Маргарита Александровна не успела ответить: раздался звонок от дверей.

— Наверное, это Вера Федоровна, — быстро сказала Нина. — Я говорила ей, что ты сегодня выписываешься, но у нее как раз смена. Сиди, сиди, я открою.

Маргарита Александровна равнодушной рукой отбросила записку. Было слышно, как хлопнула входная дверь, послышался осторожный стук. Она машинально ответила.

Дверь отворилась. Сначала в комнату просунулся грубый, истерзанный пространством чемодан, а следом за ним и его начинающий тучнеть владелец.

— Не ждали? — сказал Павел Борисович. — Горячий привет из солнечной Ферганы. Не хотите ли дыньки?

10

— А как его убило, пулей или бомбой?

— Пулей, сынок, обыкновенной пулей. Весной капитан приезжал оттуда, рассказывал обстоятельства.

— Если пулей, то, интересно, какого калибра? И сразу или не сразу? Я этого капитана видел, дверь ему открывал… Жалко, не удалось поговорить как следует: страшно ли на войне, когда убивают?

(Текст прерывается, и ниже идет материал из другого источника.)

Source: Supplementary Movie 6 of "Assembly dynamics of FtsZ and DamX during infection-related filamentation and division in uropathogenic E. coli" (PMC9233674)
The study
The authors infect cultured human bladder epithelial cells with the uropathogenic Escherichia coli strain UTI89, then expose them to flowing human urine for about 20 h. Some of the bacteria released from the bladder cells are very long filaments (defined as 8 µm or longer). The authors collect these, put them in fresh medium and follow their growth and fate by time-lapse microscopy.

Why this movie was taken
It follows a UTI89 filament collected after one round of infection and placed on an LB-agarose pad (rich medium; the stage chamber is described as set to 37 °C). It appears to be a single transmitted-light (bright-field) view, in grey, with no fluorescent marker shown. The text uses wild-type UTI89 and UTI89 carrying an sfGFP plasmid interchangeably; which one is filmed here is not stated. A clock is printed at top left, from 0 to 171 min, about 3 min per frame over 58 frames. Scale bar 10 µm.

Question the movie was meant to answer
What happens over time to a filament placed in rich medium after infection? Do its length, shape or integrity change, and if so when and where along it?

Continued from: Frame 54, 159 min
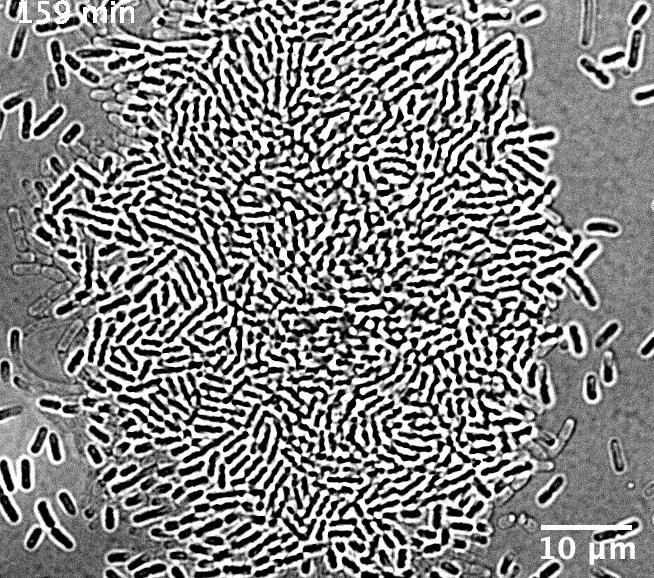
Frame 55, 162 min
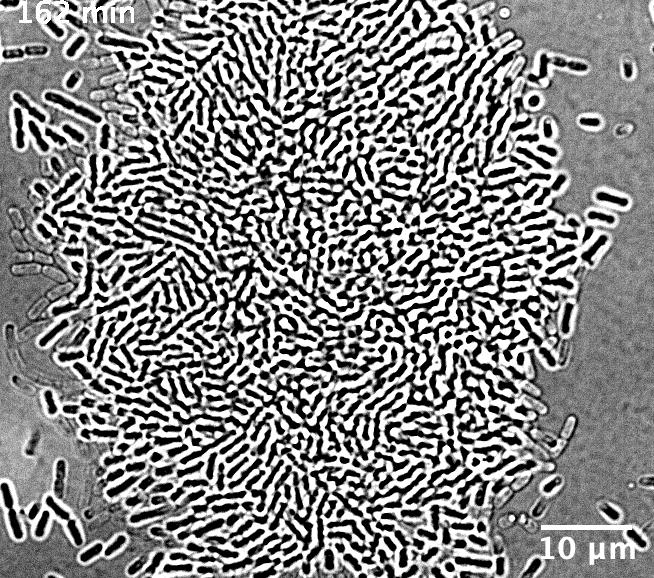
The colony's interior is still reorganising out of plane, and its right half has lost most of its remaining order. Several ranks of side-by-side rods seen there at 159 min give way to short, curved or nearly round profiles, so steep tilt or overlap is probably spreading toward the right flank. Crossing layers can optically break one rod into beads, so these dots are not reliable cell counts or evidence of division.

On the right margin, pale, flat profiles now lie at the upper corner and lower flank where dark rods stood at 159 min. Either dark rods left, exposing pinned cells or imprints, or the same cells settled flat; older pale profiles on the left and lower right have not moved. Beside the upper corner, an isolated round profile about as wide as a rod is probably a cell standing on end, though a rounded cell cannot be excluded.

Loose rods again change places, without an increase in number, and a cluster gathers at upper left, including one about 6–7 µm long. I see no clear lysis.

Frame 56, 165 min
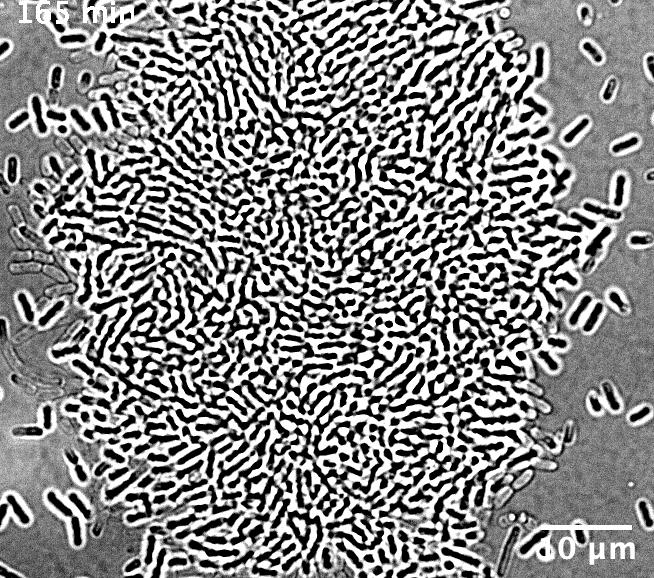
The colony's interior keeps reshuffling out of plane, but the change no longer runs one way. Just below the centre, profiles that were jumbled and dotted at 162 min now include short parallel ranks, while several ranks toward the right flank break into rounder pieces. Rods are probably tipping and settling repeatedly as growth and overlapping layers rearrange them, so the loss of order I described at 162 min is partly reversible or optical.

At the upper-right flank, dark rods now fill the margin where the isolated round profile stood. That profile has gone, consistent with a standing cell that tipped over or moved off, though it cannot be followed.

Loose rods are redistributed again and are more numerous beyond the right margin, including a new side-by-side pair. At upper left, the 6–7 µm rod is no longer evident among mostly short ones; it may have moved or divided. Pale left-fringe profiles stay in place, supporting pinned cells or imprints. I see no clear lysis.

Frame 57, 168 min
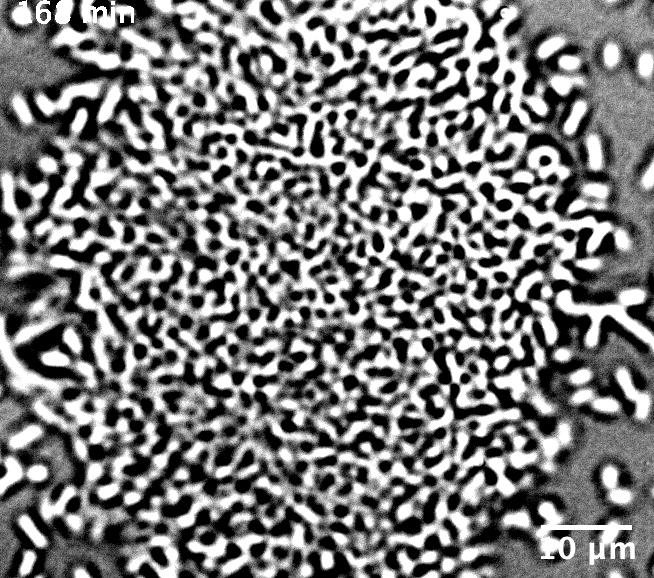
The colony has probably changed much less in these 3 min than its appearance suggests. Even isolated rods beyond the margin switch from dark with bright rims to bright with dark rims, and pinned cells and debris that were sharp at 165 min blur with them. This points to a shift of focus, or of the pad and cells relative to it, not a sudden change in cell state or mass death. The short, dotted interior profiles therefore cannot be counted as cells, divisions or lysis.

The colony remains cohesive, and loose cells still look like intact rods that have changed places again. A branched cluster about 10 µm across now touches the right flank, probably several rods meeting end to end. The curved profile at the left fringe lies where the pinned arc already lay at 162–165 min, so it is most likely that same arc out of focus, not a new filament. A ring just inside the upper-right margin may be an upright or rounded cell, but defocus leaves this open.

Because pinned cells and debris stayed sharp until 165 min, this shift does not account for the earlier darkening of the interior, which still fits cells changing height or tilt.

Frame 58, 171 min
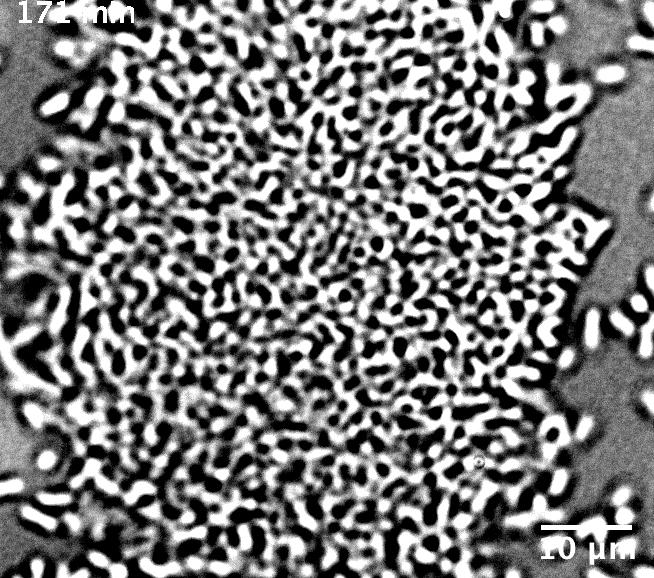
The colony's interior largely holds its pattern over these 3 min, while cells at its right edge keep exchanging places with those around it. Focus changes little, because isolated rods keep the same bright, dark-rimmed look as at 168 min. Much of the blurred interior texture can be matched from one frame to the next, better than in most intervals since 141 min, so no sudden restacking or collapse is happening, although defocus hides individual cells, their growth and their divisions.

The branched cluster on the right flank has gone, supporting a brief meeting of separate rods over a branched cell. Several rods beside the upper-right flank have also left or joined the margin, which now forms sharp points facing empty space. The ring there has vanished and a similar one appears on the lower-right flank, so neither can be identified as a rounded, dying cell. At the left fringe, the curved arc stays put, fitting pinned cells or an imprint.

By the movie's end, the filament has become a cohesive colony of mostly rod-length cells through repeated, asynchronous division, with no clear lysis; hidden filaments cannot be excluded.

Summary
A filament forms when E. coli keeps elongating and copying its chromosomes but stops dividing; when division resumes, its stored length can be cut into rods. Here a roughly 75 µm filament, without visible septa at 0 min, constricts by 6 min, parts at several sites by 9 min and forms about 17 segments by 24 min. Divisions are asynchronous: long members shed rods near their ends at 33–90 min, and one splits internally by 57 min. Visible cells reach about 30 at 48 min, roughly 100 at 72 min and at least 200 at 96 min. Growth speeds up alongside: total length rises about 1.5-fold in the first 24 min and 1.7-fold in the next, then colony area doubles about every 25 min.

Elongating rods then push each other into aligned patches, and the arms meet by about 105 min. From 108 min dark rods appear at scattered interior sites and merge into one domain by 126 min that nears the right margin by 144–147 min, probably because compression lifts or tilts cells. Loose rods surround the colony from 147–150 min. A strong focus change at 168 min obscures the interior, but the colony remains cohesive.

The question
In rich medium the filament grows and divides back into mostly rod-length cells, and its descendants form a colony. Division shows by 6–9 min at the apex, midway along the left arm, at its far tip and on the opposite arm's shoulder, then continues both near filament ends and internally. The smooth curve becomes a staggered chain by 24 min. I see no clear lysis, unlike the burst filament in Supplementary Movie 1, which leaves an empty outline.

The movie answers this clearly for the early fate (0–96 min), but only partly later. Members of about 10–12 µm persist to at least 96 min, a curved cell of about 12 µm is still visible at 153 min, and hidden filaments or deaths cannot be excluded after 120 min. One separate granular cell, present from the start, never visibly grows while it can be followed. One filament cannot show how often recovery happens, and bright-field does not show what blocked division.

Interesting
First, septation is uneven: some segments become rods within 24 min, while others stay long and shed end rods. Limited FtsZ, Min patterning or uneven chromosome segregation could explain this. The pattern is clear, its cause is not. In an earlier infection model UTI89 needed damX, but not sulA, to form filaments [PMC4981707], so labelled FtsZ, MinD, DamX and nucleoids would be the most telling test.

Second, dark rods spread through the colony interior toward its edge, probably as growth pressure pushes cells out of plane, as in other E. coli colonies under agarose, where a second layer starts near the centre [PMC4208374]. I am fairly confident that cell height or tilt changes, since debris and flat marginal cells stay sharp until 165 min; tilt and stacking cannot be told apart. Confocal z-stacks of fluorescent cells under pads of different stiffness, with a viability dye, would separate tilt, stacking and death.

Third, dozens of loose rods appear within 3 min at 150 min, too fast for growth. They may swim or drift through a liquid film. The first lie in open space away from the colony, before its left fringe loosens at 156 min, so some probably came from outside the view, as the authors report for rods arriving late in Supplementary Movie 4; others may have left this colony. Faster imaging over a wider field, a flagellar mutant and differently labelled founders would distinguish these.

— Он ведь живой, не знает того.

— Интересно все-таки было спросить: какой калибр всего страшнее?

— Мертвому-то все равно, сынок.. Мертвый уже ничего не скажет, а за него спросится.

— Я знаю, страшнее всего атомная бомба, которую сбросили на Хиросиму. От нее уж никуда не денешься, такой огонь.

— На войне всякая смерть огнеродная.

— А такой вопрос, тетя Вера, вы не знаете? Дядя Володя убил хоть одного немца на войне? Он вам не сообщал?

— Нет, Вовочка, не скажу. Кто ж о таких вещах про себя писать решится? Посмотри на буфете, который час теперь?

— Я посчитал, тетя Вера. Если бы каждый красноармеец убил хотя бы по одному немцу, то войны давно бы не было.

— Война кончилась, Вовочка, зачем теперь считаться. Немцам сейчас тоже, верно, несладко, пусть и живые. Посмотри там, сколько уже времени. Что-то у меня глаза нынче устали.

— Жалко, что я не успел подрасти. Хотел бежать на фронт сыном полка, да Петька не согласился на пару.

Тут самое время сделать небольшую паузу, чтобы вспомнить случай на тему «не успел подрасти». Давно я порывался рассказать об этом эпизоде, да все не находилось повода и места. А случай был чрезвычайный. И он тотчас вспомнился мне, едва одиннадцатилетний Вова, дитя войны и в то же время сирота ее, произнес свои разнесчастные слова.

Итак, произошло это той же осенью сорок пятого года в Москве, на территории Литературного института имени А. М. Горького, куда мы, тогдашние студенты, съехались после войны со всех фронтов и даже из тыла. Нывшие мои однокашники, которые сейчас чуть не в полном составе плодотворно трудятся в современной литературе, не дадут мне соврать, что данный случай действительно имел место осенью сорок пятого в Литинституте.